On 9/20/19 3:36 AM, Kevin Wolf wrote:
> I/O error inserted by blkdebug can be one-off or permanent, but since it
> also supports using a small state machine, I think you should already be
> able to configure your errors that are corrected by a rewrite, too, even
> if there is no explicit support for this yet (I guess we could add it if
> it turned out to be much easier to use).
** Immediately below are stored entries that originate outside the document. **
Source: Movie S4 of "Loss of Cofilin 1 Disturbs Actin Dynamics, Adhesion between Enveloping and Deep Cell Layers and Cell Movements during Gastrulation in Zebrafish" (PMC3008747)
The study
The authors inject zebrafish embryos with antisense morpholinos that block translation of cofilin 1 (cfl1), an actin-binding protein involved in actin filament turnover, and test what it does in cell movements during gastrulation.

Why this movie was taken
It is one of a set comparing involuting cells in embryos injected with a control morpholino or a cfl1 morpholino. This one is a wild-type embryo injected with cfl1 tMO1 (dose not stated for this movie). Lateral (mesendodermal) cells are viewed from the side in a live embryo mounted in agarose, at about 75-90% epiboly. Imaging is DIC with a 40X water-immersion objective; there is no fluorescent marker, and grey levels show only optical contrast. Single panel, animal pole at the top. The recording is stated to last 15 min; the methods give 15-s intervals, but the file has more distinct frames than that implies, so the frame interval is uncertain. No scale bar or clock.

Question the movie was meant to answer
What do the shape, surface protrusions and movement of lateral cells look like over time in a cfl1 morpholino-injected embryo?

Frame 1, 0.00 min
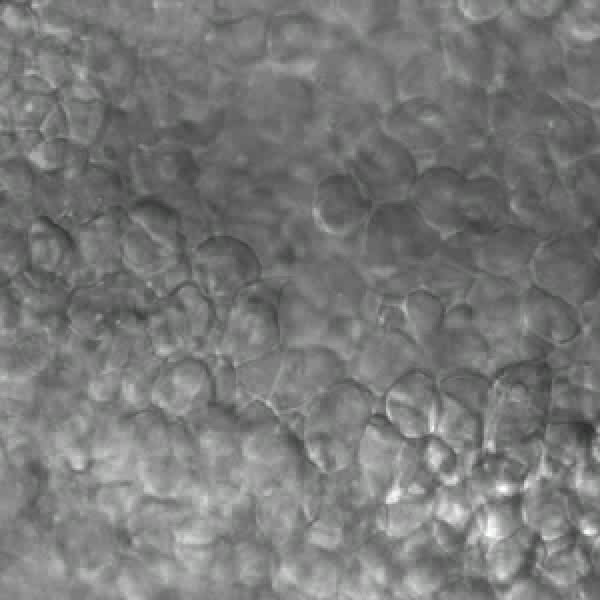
These are lateral mesendodermal cells of a zebrafish gastrula, which have turned inward at the blastoderm margin and occupy the space between the overlying epiblast and the yolk cell. Normally such cells crawl away from the margin toward the animal pole, then increasingly converge toward the dorsal side, using actin-driven lamellipodia and filopodia, and often pressure-driven blebs, while adhering to neighbours. Cofilin 1 severs and disassembles older actin filaments, recycling monomers and keeping the cortex pliable. With its translation blocked, filaments could persist and the cortex could become stiffer, more contractile or less well attached to the membrane; the movie tests what that does to shape, protrusion and movement.

At the start, many cells have smooth, convex, rounded or oval outlines, and few show an obvious extended leading process. They crowd together toward the margin, whereas toward the animal pole a patch with few sharp outlines may be open space or simply tissue out of focus. Small round domes sit against larger cells in the enlarged region; these may be blebs, but could equally be small cells or cells partly out of the focal plane. Only growth and retraction over time can distinguish them, and one frame cannot show whether the rounding is due to cofilin loss.

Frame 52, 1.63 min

One thing I thought about is the feasibility of having a callback for
these errors across qapi.  For example you could register a sector for a
read/write/both and when that operation occurs you would block IO, send
the sector number and associated data across qapi for test code to do
something with it and respond allowing the operation to continue
successfully or by returning an error determined by the external test
code to be propagated to guest.

This would allow the logic to be outside of QEMU.  So for example in the
re-write case the test code could remove the error when it gets the
write, instead of having that logic embedded in QEMU itself.

Thoughts?

> The one thing I see in your series that we can't currently provide this
> way is the exact sector number where the error happened. If you read
> from sector 32 to 64 and there is an error configured for sector 50, you
> just see that the whole request is failing.

Also depending on the device type the data behavior can be different
too.  For SCSI devices I believe the specification states that the data
leading up to the sector in error is transferred to the initiator.  For
ATA I believe this is not true.  My code doesn't model this correctly.
I generated the error before any data was transferred.

I'm thinking changes in blkdebug will need to be done to handle this too?

> I also wonder why you had to write low-level error handling code instead
> of calling the existing error functions. If the existing functions don't
> give the right result in error cases, shouldn't they be fixed anyway?

I would think so too.  I'm using error constants that already exist, but
apparently are not being used anywhere else.


> And then, as John already hinted, adding code for debugging scenarios to
> hot paths that are important for high-performance VMs that don't use any
> debugging is less than optimal.

I agree, the POC code was experimental, but I should have done more
effort in minimizing the run-time costs.

Additionally I think it would be good if QEMU could standardize the
device wwn format to be consistent throughout all block device types,
eg. uint64_t, but maybe not possible.  I also think it would be good to
allow the wwn passed on the command line correlate with what the guest
sees for /sys/block/<device>/device/wwid.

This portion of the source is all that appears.